Please re-write the code so that the if-block is folded into a function.

 import random
 for i in range(10):

    # simulating the mass of a chicken egg
    # the (random) mass will be 70 +/- 20 grams
    mass = 70 + 20.0 * (2.0*random. random() - 1.0)

    print(mass)
   
    #egg sizing machinery prints a label
    if(mass >= 85):
        print("jumbo")
    elif(mass >= 70):
        print("large")
    elif(mass < 70 and mass >= 55):
        print("medium")
    else:
        print("small")

The simplified program follows. What function definition will make it functional?

 # revised version
 import random
 for i in range(10):

     # simulating the mass of a chicken egg
     # the (random) mass will be 70 +/- 20 grams
     mass = 70 + 20.0 * (2.0 * random.random() - 1.0)

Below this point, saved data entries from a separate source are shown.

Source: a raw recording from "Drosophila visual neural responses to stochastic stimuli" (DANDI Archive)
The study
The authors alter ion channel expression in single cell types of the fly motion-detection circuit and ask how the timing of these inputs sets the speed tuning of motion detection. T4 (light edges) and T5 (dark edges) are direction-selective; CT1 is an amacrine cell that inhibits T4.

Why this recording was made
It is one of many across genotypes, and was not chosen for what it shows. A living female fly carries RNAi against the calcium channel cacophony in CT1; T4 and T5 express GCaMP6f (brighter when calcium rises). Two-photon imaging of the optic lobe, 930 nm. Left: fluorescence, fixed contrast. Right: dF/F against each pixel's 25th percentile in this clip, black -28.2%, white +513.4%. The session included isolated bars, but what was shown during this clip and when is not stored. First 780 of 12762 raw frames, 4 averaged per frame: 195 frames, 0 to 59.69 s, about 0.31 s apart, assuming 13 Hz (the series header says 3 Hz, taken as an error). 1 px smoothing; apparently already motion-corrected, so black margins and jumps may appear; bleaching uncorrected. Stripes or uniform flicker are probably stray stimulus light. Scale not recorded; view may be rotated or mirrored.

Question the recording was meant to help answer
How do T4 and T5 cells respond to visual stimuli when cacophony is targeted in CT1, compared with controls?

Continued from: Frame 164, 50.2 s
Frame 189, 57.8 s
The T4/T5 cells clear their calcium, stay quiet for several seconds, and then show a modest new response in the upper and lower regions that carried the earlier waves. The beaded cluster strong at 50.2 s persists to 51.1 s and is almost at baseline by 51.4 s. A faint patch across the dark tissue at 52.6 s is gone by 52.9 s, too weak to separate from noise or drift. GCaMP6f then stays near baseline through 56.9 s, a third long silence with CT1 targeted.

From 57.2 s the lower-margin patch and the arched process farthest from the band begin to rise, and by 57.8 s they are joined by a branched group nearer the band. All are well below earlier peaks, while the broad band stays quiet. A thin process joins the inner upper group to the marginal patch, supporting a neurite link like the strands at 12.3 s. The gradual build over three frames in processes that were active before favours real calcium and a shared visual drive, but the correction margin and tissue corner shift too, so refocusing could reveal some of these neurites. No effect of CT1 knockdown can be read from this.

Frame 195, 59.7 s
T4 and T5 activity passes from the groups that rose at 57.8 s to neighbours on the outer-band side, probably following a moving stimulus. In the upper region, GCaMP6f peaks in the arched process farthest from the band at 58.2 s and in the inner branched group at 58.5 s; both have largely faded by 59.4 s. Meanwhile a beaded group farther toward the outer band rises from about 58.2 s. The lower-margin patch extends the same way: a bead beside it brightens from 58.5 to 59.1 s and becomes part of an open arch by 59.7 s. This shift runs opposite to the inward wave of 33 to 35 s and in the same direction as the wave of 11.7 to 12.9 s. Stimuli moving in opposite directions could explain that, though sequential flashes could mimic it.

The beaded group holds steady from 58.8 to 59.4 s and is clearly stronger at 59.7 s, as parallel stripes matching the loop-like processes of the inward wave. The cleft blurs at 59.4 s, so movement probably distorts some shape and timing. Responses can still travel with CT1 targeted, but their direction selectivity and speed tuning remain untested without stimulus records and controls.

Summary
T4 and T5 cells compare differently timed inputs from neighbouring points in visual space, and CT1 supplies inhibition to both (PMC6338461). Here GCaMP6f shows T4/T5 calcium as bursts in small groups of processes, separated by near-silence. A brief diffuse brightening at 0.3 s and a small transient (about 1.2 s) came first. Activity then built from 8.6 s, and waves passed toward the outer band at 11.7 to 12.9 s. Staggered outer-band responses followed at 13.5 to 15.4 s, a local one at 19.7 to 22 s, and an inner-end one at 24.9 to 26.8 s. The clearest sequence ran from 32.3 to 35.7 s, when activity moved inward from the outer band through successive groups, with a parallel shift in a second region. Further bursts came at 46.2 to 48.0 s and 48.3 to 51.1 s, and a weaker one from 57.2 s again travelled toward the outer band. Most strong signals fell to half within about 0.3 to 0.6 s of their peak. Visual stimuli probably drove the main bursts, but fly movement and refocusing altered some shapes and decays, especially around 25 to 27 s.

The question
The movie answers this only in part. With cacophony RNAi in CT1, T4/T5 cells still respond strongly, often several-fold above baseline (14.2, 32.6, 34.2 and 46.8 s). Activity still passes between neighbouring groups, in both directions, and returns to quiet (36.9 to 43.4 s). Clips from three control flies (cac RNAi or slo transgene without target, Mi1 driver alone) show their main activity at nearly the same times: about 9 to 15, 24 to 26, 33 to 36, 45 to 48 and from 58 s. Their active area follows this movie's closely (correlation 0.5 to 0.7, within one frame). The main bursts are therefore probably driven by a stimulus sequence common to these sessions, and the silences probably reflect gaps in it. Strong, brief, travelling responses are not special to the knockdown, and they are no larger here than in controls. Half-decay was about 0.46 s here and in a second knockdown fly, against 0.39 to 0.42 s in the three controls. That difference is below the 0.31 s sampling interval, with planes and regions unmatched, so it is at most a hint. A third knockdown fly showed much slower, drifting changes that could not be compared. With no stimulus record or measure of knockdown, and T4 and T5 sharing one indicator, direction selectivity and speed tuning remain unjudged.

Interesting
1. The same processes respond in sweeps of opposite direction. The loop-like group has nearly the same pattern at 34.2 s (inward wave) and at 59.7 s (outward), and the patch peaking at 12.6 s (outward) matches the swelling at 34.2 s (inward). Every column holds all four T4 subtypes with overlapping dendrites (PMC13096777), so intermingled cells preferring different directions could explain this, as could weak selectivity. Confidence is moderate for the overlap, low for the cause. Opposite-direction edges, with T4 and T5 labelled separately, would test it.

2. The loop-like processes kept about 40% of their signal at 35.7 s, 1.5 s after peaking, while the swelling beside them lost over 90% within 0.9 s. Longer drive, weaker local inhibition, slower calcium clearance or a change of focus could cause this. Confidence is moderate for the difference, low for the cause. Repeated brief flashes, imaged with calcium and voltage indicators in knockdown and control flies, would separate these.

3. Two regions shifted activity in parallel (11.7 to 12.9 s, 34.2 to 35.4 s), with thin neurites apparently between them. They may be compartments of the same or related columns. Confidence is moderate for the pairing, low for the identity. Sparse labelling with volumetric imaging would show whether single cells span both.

     print(mass, print_egg_label(mass))

  1. Create a function definition for print_egg_label() that will work with the revised program above.
  2. A dirty egg might have a mass of more than 90 grams, and a spoiled or broken egg will probably have a mass that’s less than 50 grams. Modify your print_egg_label() function to account for these error conditions. Sample output could be 25 too light, probably spoiled.

Solution

  1. def print_egg_label(mass):
        #egg sizing machinery prints a label
        if(mass >= 85):
            return("jumbo")
        elif(mass >= 70):
            return("large")
        elif(mass < 70 and mass >= 55):
            return("medium")
        else:
            return("small")
    
  2. def print_egg_label(mass):
        #egg sizing machinery prints a label
        if(mass > 90):
            return("jumbo but might be dirty")
        elif(mass >= 85):
            return("jumbo")
        elif(mass >= 70):
            return("large")
        elif(mass < 70 and mass >= 55):
            return("medium")
        elif(mass < 55 and mass >= 50):
            return("small")
        else:
            return("small, too light, probably spoiled or broken")
    

Encapsulating Data Analysis

Assume that the following code has been executed:

import pandas

df = pandas.read_csv('gapminder_gdp_asia.csv', index_col=0)
japan = df.ix['Japan']
  1. Complete the statements below to obtain the average GDP for Japan across the years reported for the 1980s.

     year = 1983
     gdp_decade = 'gdpPercap_' + str(year // ____)
     avg = (japan.ix[gdp_decade + ___] + japan.ix[gdp_decade + ___]) / 2
    
  2. Abstract the code above into a single function.

     def avg_gdp_in_decade(country, continent, year):
         df = pd.read_csv('gapminder_gdp_'+___+'.csv',delimiter=',',index_col=0)
         ____
         ____
         ____
         return avg
    
  3. How would you generalize this function if you did not know beforehand which specific years occurred as columns in the data? For instance, what if we also had data from years ending in 1 and 9 for each decade? (Hint: use the columns to filter out the ones that correspond to the decade, instead of enumerating them in the code.)

Solution

  1. year = 1983
    gdp_decade = 'gdpPercap_' + str(year // 10)
    avg = (japan.ix[gdp_decade + '2'] + japan.ix[gdp_decade + '7']) / 2
    
  2. def avg_gdp_in_decade(country, continent, year):
        df = pd.read_csv('gapminder_gdp_' + continent + '.csv', index_col=0)
        c = df.ix[country]
        gdp_decade = 'gdpPercap_' + str(year // 10)
        avg = (c.ix[gdp_decade + '2'] + c.ix[gdp_decade + '7'])/2
        return avg
    
  3. We need to loop over the reported years to obtain the average for the relevant ones in the data.

    def avg_gdp_in_decade(country, continent, year):
        df = pd.read_csv('gapminder_gdp_' + continent + '.csv', index_col=0)
        c = df.ix[country] 
        gdp_decade = 'gdpPercap_' + str(year // 10)
        total = 0.0
        num_years = 0
        for yr_header in c.index: # c's index contains reported years
            if yr_header.startswith(gdp_decade):
                total = total + c.ix[yr_header]
                num_years = num_years + 1
        return total/num_years
    

Key Points

  • Break programs down into functions to make them easier to understand.

  • Define a function using def with a name, parameters, and a block of code.

  • Defining a function does not run it.

  • Arguments in call are matched to parameters in definition.

  • Functions may return a result to their caller using return.